Unlike traditional vaccines, many of the newly developed COVID-19 vaccines are viral vector vaccines based on Messenger RNA (mRNA) and gene therapy technology. Gene therapy is a scientific process that developing ways to deliver nucleic acids into a cell as a drug to treat disease. Nucleic acids are intricate organic substances consistent with all living cells. The two most predominantly known in humans are DNA or RNA, whose molecules comprise many nucleotides linked in a long chain. Nucleotides are polymers consisting of a sugar molecule (either ribose in RNA or deoxyribose in DNA) attached to a phosphate group and a nitrogen-containing base.
I have noticed that many in the press when discussing science, COVID-19, are not trained nor well-versed in basic science. I am an infectious disease scientist by training and would like to explain how these new COVID-19 vaccines are not like the traditional vaccines many of us are familiar with. Unlike most vaccines that contain an infectious pathogen as part of its composition, viral vector vaccines use harmless viruses to deliver a piece of genetic code into our cells, enabling them to make a pathogen’s protein. This protein once inside the body supposedly trains our immune system to react to future infections from the targeted virus.
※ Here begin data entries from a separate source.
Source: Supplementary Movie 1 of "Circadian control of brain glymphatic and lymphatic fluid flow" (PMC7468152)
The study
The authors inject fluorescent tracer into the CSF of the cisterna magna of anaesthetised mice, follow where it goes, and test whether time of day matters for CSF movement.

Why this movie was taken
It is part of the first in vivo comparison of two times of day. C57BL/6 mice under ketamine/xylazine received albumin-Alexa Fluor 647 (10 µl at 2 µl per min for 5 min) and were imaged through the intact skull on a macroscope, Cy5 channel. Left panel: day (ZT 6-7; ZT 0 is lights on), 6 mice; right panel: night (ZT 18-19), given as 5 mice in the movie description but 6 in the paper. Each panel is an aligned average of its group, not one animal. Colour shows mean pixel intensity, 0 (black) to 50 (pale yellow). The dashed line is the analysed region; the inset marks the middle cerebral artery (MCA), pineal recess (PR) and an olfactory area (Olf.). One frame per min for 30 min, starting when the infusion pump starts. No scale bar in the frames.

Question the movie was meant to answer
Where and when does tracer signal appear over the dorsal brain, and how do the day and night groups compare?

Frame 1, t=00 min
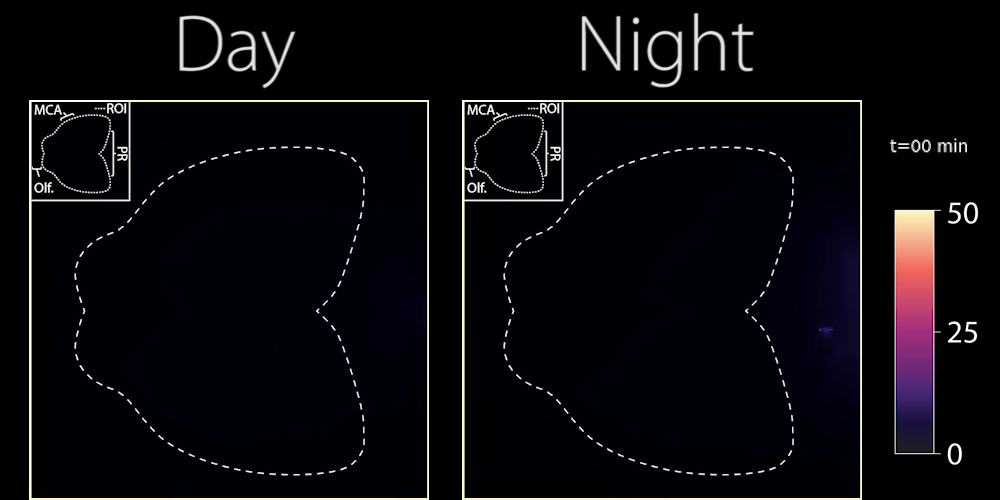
CSF, made largely by the choroid plexus, leaves the ventricles and bathes the brain through the cisterns and subarachnoid space. Work in other rodent studies shows that some of it follows the perivascular spaces around pial arteries, such as the MCA, and enters the cortex along penetrating arteries. There, astrocyte endfeet rich in the water channel aquaporin-4 form the outer boundary, and arterial pulsation probably helps drive the flow. Other CSF leaves the skull, including along olfactory nerves and through meningeal lymphatics. Albumin, a protein of about 66 kDa, travels with this fluid, so its fluorescence reports where cisterna magna CSF has gone. Through intact skull, the signal comes mainly from the brain surface and superficial cortex; it cannot by itself separate perivascular transport from tissue entry. The experiment asks whether delivery differs between the mouse's rest phase (day) and active phase (night), with both groups under the same anaesthesia.

As infusion starts, the tracer has not detectably reached the dorsal cortex in either group: the MCA, pineal recess and olfactory areas are all essentially dark. A faint glow lies behind the cortex, toward the injection site, stronger with one small spot at night. This is probably light from the cannula or the first tracer, and is not evidence of faster night-time flow.

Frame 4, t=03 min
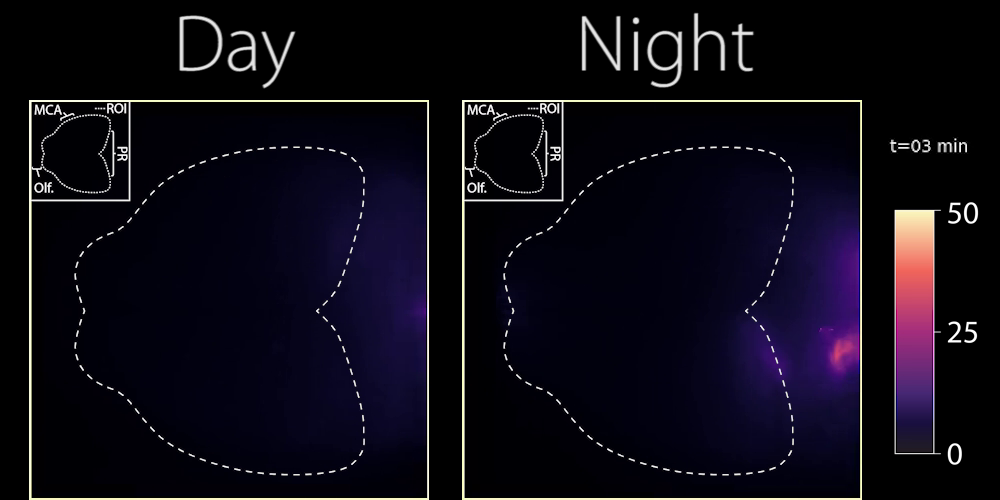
Tracer-laden CSF is now filling the cisterns behind the cortex and beginning to reach its posterior margin. By 3 min about 6 µl has gone in at 2 µl per min, several times the roughly 0.1-0.4 µl per min reported for mouse CSF production, so the infusion itself probably drives much of this early advance. In the day group, a dim, broad glow spreads forward to the back of the hemispheres. In the night group, signal rises mainly after 1 min into a bright patch over the cerebellar region, then a weaker one beside the pineal recess, probably where CSF collects in the cisterns between cerebellum and cortex.

Both night patches lie on one side, so one or two animals, or a local leak, could dominate the average; this is not yet a circadian difference. The MCA territories remain dark, while a barely detectable glow appears at the night olfactory end, perhaps tracer arriving by a ventral route. The small night-time spot has hardly changed, making a fixed artefact likelier than early tracer.

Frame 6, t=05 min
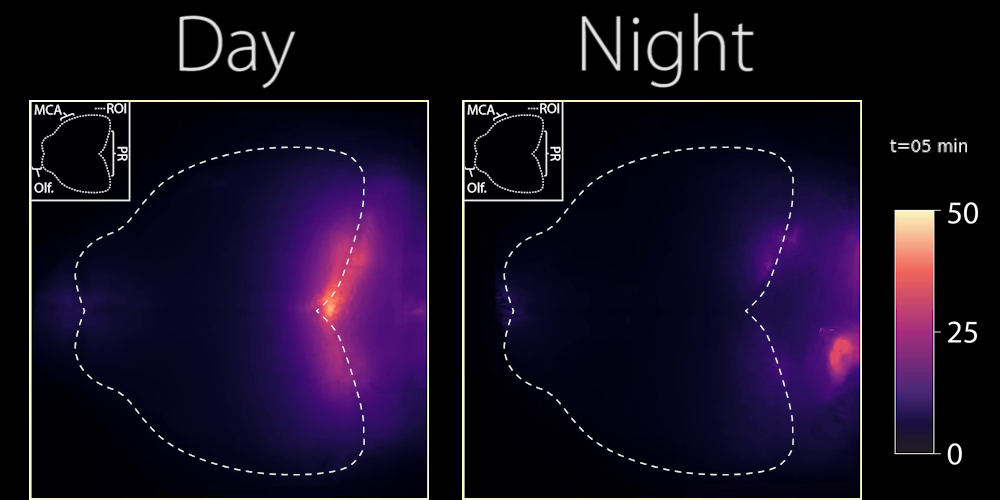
Tracer-laden CSF fills the pineal recess and the cisterns between cerebellum and cortex in the day group, overtaking the night group as the 5 min infusion ends. In day mice, signal rises first along one side of the posterior cortical margin at 4 min, then along both sides, peaking at the midline by 5 min. The cisterns there probably pool CSF, and continuing infusion pressure helps fill them, so this is not yet evidence of entry into tissue.

Night mice now show weak patches on both sides of the recess, but the study's recordings of individual animals (Supplementary Movie 2) show that each comes from a different mouse: one fills by 3-4 min and then dims while another brightens on the opposite side. The average therefore blends one-sided pools; no single pool is seen crossing the midline. The cerebellar patch comes mainly from one more mouse, whose tracer stays near the injection site, making a local pool or leak plausible.

Olfactory signal was slightly ahead at night until 4 min but is now stronger by day, while the intervening dorsal cortex stays nearly dark, favouring a ventral route through the basal cisterns. The MCA territories show at most a faint speck by day. With animals this uneven, the averages cannot yet establish a time-of-day effect.

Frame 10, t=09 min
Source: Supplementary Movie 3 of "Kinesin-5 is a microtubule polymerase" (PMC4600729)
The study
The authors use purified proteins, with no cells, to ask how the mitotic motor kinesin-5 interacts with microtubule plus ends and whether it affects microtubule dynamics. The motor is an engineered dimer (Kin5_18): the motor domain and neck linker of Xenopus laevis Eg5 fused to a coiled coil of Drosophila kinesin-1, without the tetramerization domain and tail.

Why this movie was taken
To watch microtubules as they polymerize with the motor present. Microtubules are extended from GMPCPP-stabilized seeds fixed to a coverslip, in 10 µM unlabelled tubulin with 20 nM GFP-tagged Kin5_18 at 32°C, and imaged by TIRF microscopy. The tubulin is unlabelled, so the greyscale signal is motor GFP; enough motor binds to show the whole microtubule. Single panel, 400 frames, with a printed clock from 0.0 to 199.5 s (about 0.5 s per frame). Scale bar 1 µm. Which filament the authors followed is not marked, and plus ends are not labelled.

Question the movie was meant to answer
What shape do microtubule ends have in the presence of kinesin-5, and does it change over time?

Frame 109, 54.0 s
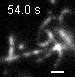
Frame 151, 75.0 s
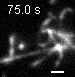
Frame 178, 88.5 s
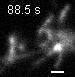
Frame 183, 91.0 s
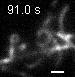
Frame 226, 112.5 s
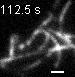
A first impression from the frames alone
A strongly curled end straightens at constant length, stays straight, then elongates. Frames: the outer part of the hook is curled through about 37-77 s, with partial loosening around 50-53 s. At 79.5 s it is a straighter shaft with a dim curved remnant, and by 85.5-88.5 s it is almost straight at about the same visible length. It then lengthens by about 0.4 µm by 112.5 s and is not seen to curl again. Knowledge: an intact tube should not curl at sub-micrometre radius from thermal motion, while open sheets are flexible and can be curved. Inference: a long curved sheet, probably kept open by bound Kin5_18, closed into a tube and growth continued as a tube. The sequence of curl, straightening and straight growth answers the movie's question most directly. A rotation or release from the glass could mimic the straightening, but would not by itself explain the lasting straightness and later growth.

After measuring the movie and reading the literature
A hooked microtubule end straightens and keeps growing
With the mitotic motor kinesin-5 present, the free end of one microtubule stayed tightly hooked for about 78 s, opened within a few seconds with little change in length and then grew on nearly straight, which is a further example of a behaviour the paper itself describes.

The movie asks what shape microtubule ends take with kinesin-5 and whether it changes. The reader chose the hook at upper right, not the looping filament in the paper's figure. Everything here rests on one filament and one related event. The decisive test, counting protofilaments before and after, cannot be run: tubulin is unlabelled and only motor is seen.

The event is real. The end is hooked from the first frame, outer radius near 0.4 µm, and loosens and tightens until about 78 s. Between 78.5 and 81 s it opens; base-to-tip turn falls from 126° to 64° and later to 30-55°. Length is kept within about 10%, with a slight drop from 1.73 to 1.65 µm. The end then adds 0.3-0.4 µm by about 112 s. Two corrections: the final shape is gently bent (radius 1.0-1.4 µm), and the tip reaches the top of the field at about 114-117 s, so its lasting straightness was seen only briefly. The shaft that had been hooked stays open to about frame 390.

Simple artefacts fail. Drift is at most 0.25 px and the focus dip follows the main opening. A rigid curl turning about its stalk could not raise the arc's top or lengthen the end-to-end distance from 1.15 to 1.63 µm.

In Movie 2, with the same motor, one loop opens and merges into a straight shaft. The one microtubule in the kinesin-1 movie shows no curl.

Sheet closure is plausible but not shown. A closed tube should not curl this tightly from heat (established knowledge). Yet motor signal per length does not clearly rise: ratio 1.06, or 1.10 (0.98-1.26) in the block test. The later straight growth is about as bright. A nearly full-width sheet that closes would fit; so would a tube bent by outside force and released. Nothing shows that the motor held a sheet open.

Growth was 6-8 nm/s while hooked and 20-24 nm/s after opening. Movie 2's curl grew at about 17 nm/s while curled, which speaks against a rule.

The paper already says that curved ends straighten, 'zipper up' and become straight microtubules, tentatively as protofilament bundles closing into a tube. Its figure crop leaves this hook out, and Fig. 2 and the supplement do not plot it. This is an unplotted further example of a published result and deserves a low score.

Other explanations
1. A tube or near-complete tube bent by outside force (motors stuck to glass, a neighbour, attachment to the coverslip) and then released: about 28%. For: no clear change in signal; crowded field; a neighbouring filament reaches towards the hook base at about 83-85 s. Against: the tip appears free; curls are reported as absent with kinesin-1; the chamber was blocked with Pluronic and casein; that contact comes after the main opening at 78.5-81 s. Untested: no marker of glass contact.
2. The curl broke off or shrank while a second, straight branch grew from the same base: about 10%. For: at 78.5-79.5 s a bright straight stump with a dim curved remnant; length dips to about 1.5 µm at 79.5-81 s and is slightly lower afterwards. Against: the end opens continuously through frames 159-165 with nothing left behind; a new branch would need about 0.7 µm of growth in a few seconds.
3. Rotation of a rigid curl, or tilt out of the evanescent field: about 5%. Against: rotation about the stalk cannot raise the top of the arc from y=11 to y=5, nor raise end-to-end distance from 1.15 to 1.63 µm at nearly equal contour length.
4. Focus, drift or frame artefact: under 2%.

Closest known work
Nearest, opened: PMC4600729 (the source). Same phenomenon, motor and explanation; differs only in the filament followed and in having no contour, speed or signal measurement for it. Left as new: numbers for one more event.
PMC3243706 (opened, passages): a model of growth by closure of a curved sheet into a tube; same mechanism, but simulated, with no motor and no micrometre hooks seen live.
PMC7041679 (opened, passages): CLASP2 binding curved protofilaments; not about straightening.
Chrétien et al. (only as cited in PMC4600729, not opened): curved structures at growing ends by cryo-EM, mean under 300 nm, rarely up to 2 µm.
PMC7387542 and PMC12146719 (abstract openings only): flared or clustered bent protofilaments at microtubule ends.
PMC5383399 (abstract opening only): kinesin-4 pausing growth at plus ends.

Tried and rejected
Focus or drift as the cause (rejected, the defocus follows the opening). Rotation of a rigid curl (rejected on top height and end-to-end distance). A gain of motor signal on closure (none shown, up to about 25% not excluded). Slow growth while curled as a general rule (not repeated in Movie 2). Growth after merging in Movie 2 (not measurable; the tip trace falls to 1.56 µm in dim frames, then jumps to 3.9 µm where it meets a neighbour). Searches for another report of micrometre hooks straightening with a motor (only the source paper found). Polarity not established: no seed or end label in the movie.

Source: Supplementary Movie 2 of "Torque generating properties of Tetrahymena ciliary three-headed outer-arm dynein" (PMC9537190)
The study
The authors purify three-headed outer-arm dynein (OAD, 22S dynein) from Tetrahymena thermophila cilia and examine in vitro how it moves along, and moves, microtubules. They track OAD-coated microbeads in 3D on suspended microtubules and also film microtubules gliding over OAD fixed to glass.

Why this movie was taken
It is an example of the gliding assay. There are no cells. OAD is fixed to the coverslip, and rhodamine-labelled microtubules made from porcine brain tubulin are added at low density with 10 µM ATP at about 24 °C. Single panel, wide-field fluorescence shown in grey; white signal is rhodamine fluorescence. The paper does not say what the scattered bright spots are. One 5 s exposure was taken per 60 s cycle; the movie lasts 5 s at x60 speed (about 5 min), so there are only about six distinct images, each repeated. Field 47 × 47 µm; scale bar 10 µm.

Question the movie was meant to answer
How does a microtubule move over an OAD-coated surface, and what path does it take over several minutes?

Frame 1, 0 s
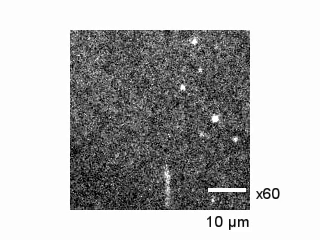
The system is a motor reduced to its essentials: three-headed outer-arm dynein fixed to glass, a microtubule above it, and ATP. In a cilium, each OAD is anchored by its tail to one doublet and its heads cyclically grip the neighbouring doublet, so that ATP-driven strokes slide the doublets and help bend the axoneme. Here the glass takes the place of the anchoring doublet. Dyneins step toward the microtubule minus end, so immobilised motors should push a free microtubule with its plus end leading, though nothing in this image marks polarity. At 10 µM ATP, nucleotide binding probably limits the cycle, keeping heads attached longer and gliding slow. The test is whether many motors with imperfect orientations can together drive sustained movement, and whether the path stays straight or curves.

At this moment one rhodamine-labelled microtubule, about 11 µm long, lies nearly straight close to the field edge. Its whole length is in reasonable focus, consistent with OADs holding it at the surface, although the motors themselves are unlabelled. A single image cannot show whether it is moving or which end leads, and the 5 s exposure would blur motion along its axis. The compact spots may be tubulin aggregates or short fragments; if they stay put, they can serve as landmarks for gliding.

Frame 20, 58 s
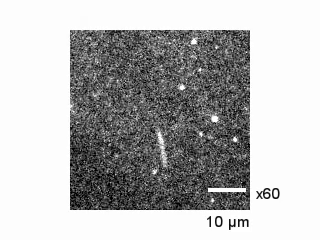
The OADs are now driving the microtubule forward along its own axis. Over one 60 s cycle it has advanced about 10 µm, roughly its own length, so its rear now lies about where its front end was, while most of the bright spots stayed fixed and rule out stage drift. That averages about 0.16 to 0.17 µm/s, though pauses between exposures would be missed. Free diffusion would not be expected to produce such an axial shift with so little sideways scatter, so many surface motors are probably pulling together, with a net force along the lattice despite their imperfect orientations. The leading end is presumably the plus end.

The microtubule has also turned about 8° to the left of its travel. Its front may be searching for the next OAD by thermal bending, or the motors may add a small sideways push; one turn cannot separate these. Its length is essentially unchanged, which argues against growth or shrinkage as the cause of its displacement.

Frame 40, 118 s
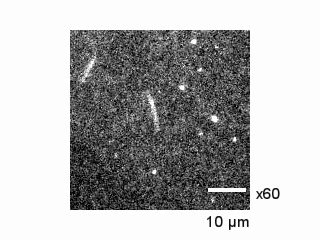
The OADs kept the microtubule gliding without loss of speed: it advanced another 10 µm or so in this cycle, again about 0.17 µm/s, and its rear now sits where its front was, with almost no sideways offset. Matching steps suggest that enough motors stay engaged to average out individual detachments, though brief pauses would be missed.

The microtubule has turned about another 5° left, and its body bows gently the same way, front pointing further left than rear. Weaker hints of this bow were already there, so it need not be a new bend. Its heading matches the direction its tip had one cycle earlier, within a few degrees. This suggests that the leading tip sets the path: probably its short free end binds the next OAD off-axis, and motors behind hold the rest to that track. Two successive left turns favour a sideways bias slightly, but thermal bending of the tip, or a filament that is itself slightly curved, could still produce them.

A second microtubule, about 7 µm long, has appeared. It may have landed from solution, or glided in: its axis traces back close to a faint signal seen at the field edge in the previous image. Gliding in straight along that axis would have carried its front nearly 14 µm, over 0.2 µm/s and faster than the first filament, so its arrival stays open. Its direction is still unknown.

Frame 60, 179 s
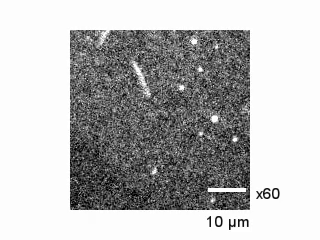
The OADs are driving both microtubules along their own axes. The first has advanced about 9 µm, roughly 0.15 µm/s, a modest slowing of about 12% that exceeds the measurement error. The second moved further, about 11 µm or 0.18 µm/s, with its front now out of the field. The shorter filament was therefore the faster one over the same minute. Gliding speed does not rise with the number of OADs a filament can contact, and it seems to vary locally or between filaments, perhaps with motor density or orientation. Falling ATP alone would not slow only one of them. Their headings differ by about 50° while the bright spots stay put, which argues against fluid flow.

The first microtubule has turned roughly another 9° left, onto the heading its tip had one cycle earlier, and its rear lies about 1.5 µm short of where that tip was, on the same line. This supports the tip-led path. The body may be a little straighter than before, but the difference is within error. A third left turn strengthens the case for sideways bias. The second filament shows no measurable turn: its rear moved along its earlier axis, though only a short segment remains visible, so bias is not established. Its motion points away from the field edge and fits gliding in, but only if it then moved faster than it does now; landing is not excluded.

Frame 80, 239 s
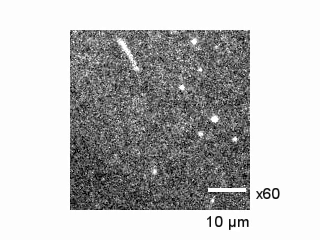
The OADs are still gliding the first microtubule along its axis, but more slowly. It advanced about 7 µm, or 0.12 µm/s, against about 0.17 at the start, continuing the slowing of the previous interval. Its rear stops roughly 3 µm behind where its front was, while its length holds and the bright spots stay put, so neither shrinkage nor drift explains the shorter step. A brief pause, a patch of fewer or poorly oriented OADs, or motors gripping without stroking could cause this. Falling ATP or photodamage is also possible; one filament cannot separate these.

The microtubule has turned about another 7° left and keeps its gentle leftward bow, with its rear on its old track, as tip-led gliding predicts. Continued left turning favours a sideways bias somewhat more, though each turn partly carries forward the curve already in the body, so the turns are not all independent. A filament with a built-in curve that does not rotate about its axis would also keep turning one way.

The second microtubule is gone, probably carried out of the field: its rear needed only about 4 µm to leave. Detachment is not excluded, and its speed cannot test for general slowing.

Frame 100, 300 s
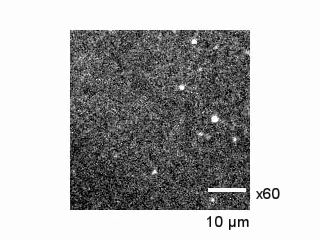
The OADs no longer hold a visible microtubule in the field, and how the first one left is uncertain. Its front was under 3 µm from the edge, so gliding out is the obvious route, but its rear needed to travel about 12 µm on a straight course. That requires roughly 0.2 µm/s, above any interval measured directly; the second filament reached 0.18. At its earlier 0.17 µm/s, some 2 µm should remain in view; at the last interval's 0.12, about 5 µm. Either the motors sped up, or the filament detached or broke. A faint signal on the field edge, close to where its track leads, could be its rear just leaving, but is barely above the noise.

Several bright spots remain sharp and in place, so drift or defocus is not the cause, and complete bleaching in one cycle is unlikely. ATP depletion also becomes less likely as the reason for the slowing, because nucleotide-free dyneins normally grip microtubules tightly.

Over the four measured intervals, OADs moved it about 36 µm, averaging 0.15 µm/s, along a gentle left curve. One track cannot establish a consistent sideways bias.

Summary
Outer-arm dyneins, fixed to glass in place of their anchoring doublet, use ATP to slide microtubules, probably plus end first. The polarity, the motors and the individual strokes are not visible. From 0 to 58 s they moved a microtubule about 10–11 µm long forward by nearly its own length, at about 0.17 µm/s, and held that pace to 118 s. It then slowed, to about 0.15 µm/s by 179 s and 0.12 by 239 s, turning left in every interval. A second, shorter microtubule, seen at 118 and 179 s, glided at about 0.18 µm/s on a heading about 50° away, while the first slowed. This argues against flow, and against speed rising with the number of motors a filament can contact. By 300 s neither remained: the second probably glided out, while the first glided out faster or was lost from the surface.

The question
The movie answers this partly. The microtubule moves lengthwise, and at each measured interval its rear arrives on the line where its front had been, with sideways slip of about 0.2 µm or less. Bright spots stay fixed, so the motion is not drift (0, 58, 179 and 239 s). Its path is a gentle left curve, turning about 28° over roughly 36 µm in four minutes. In all four intervals the body's new heading matched the direction its tip had one cycle before, within a few degrees, which supports a leading tip that steers the body. Imaging once per minute hides pauses, and uniform labelling hides rotation about the long axis. The movie's legend says OAD-driven microtubules tend to turn left; this track agrees but cannot show it alone, the second filament showed no measurable turn, and the exit before 300 s is unseen.

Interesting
First, all the first filament's turns went left, giving a radius of roughly 70 µm. This could reflect a sideways component of the dynein stroke: some axonemal dynein heavy chains can generate torque (PMC7215579), and surface-bound Tetrahymena axonemal dynein was reported to rotate microtubules as it moved them (PMC4137274). Thermal tip steering could also produce it. With the path persistence length of 0.1–0.5 mm measured on kinesin (PMC8866476), random steering would give about 15–34° over this distance. A curved filament is a third possibility, so confidence from this track is low. Tracking many polarity-marked filaments, with image handedness checked, would test for bias.

Second, the first microtubule slowed between 118 and 239 s, yet leaving the field by gliding needed about 0.2 µm/s, as did the second one's arrival if it glided straight in. Motor patches or pauses could make the speed uneven. The slowing is fairly certain, its cause is not. Faster imaging, varied OAD density and an ATP-regenerating system would separate these causes.

Third, a spot absent at 0 s appeared near the microtubule's rear by 58 s and stayed to 300 s, on a surface that moves microtubules. It may be a tubulin aggregate or a fragment held by inactive motors. Its arrival is clear, its identity a guess. Spinning down the tubulin, or adding excess ATP, would test this.

In contrast, mRNA vaccines deliver the genetic instructions to our cells to make viral or bacterial proteins that fight off infection on their own. This makes our immune systems respond to these and thus builds up the body’s immunity. Messenger RNA is naturally present in all human cells. Through a process called transcription, it carries the instructions for making proteins from our genes, located in the cell nucleus, to all the cells in our body. In simple terms, mRNA vaccines deliver the instructions for making a bacterial or viral protein directly to our cells. With the COVID-9 pandemic, this is the first time we have seen mRNA vaccines get approval for use in humans.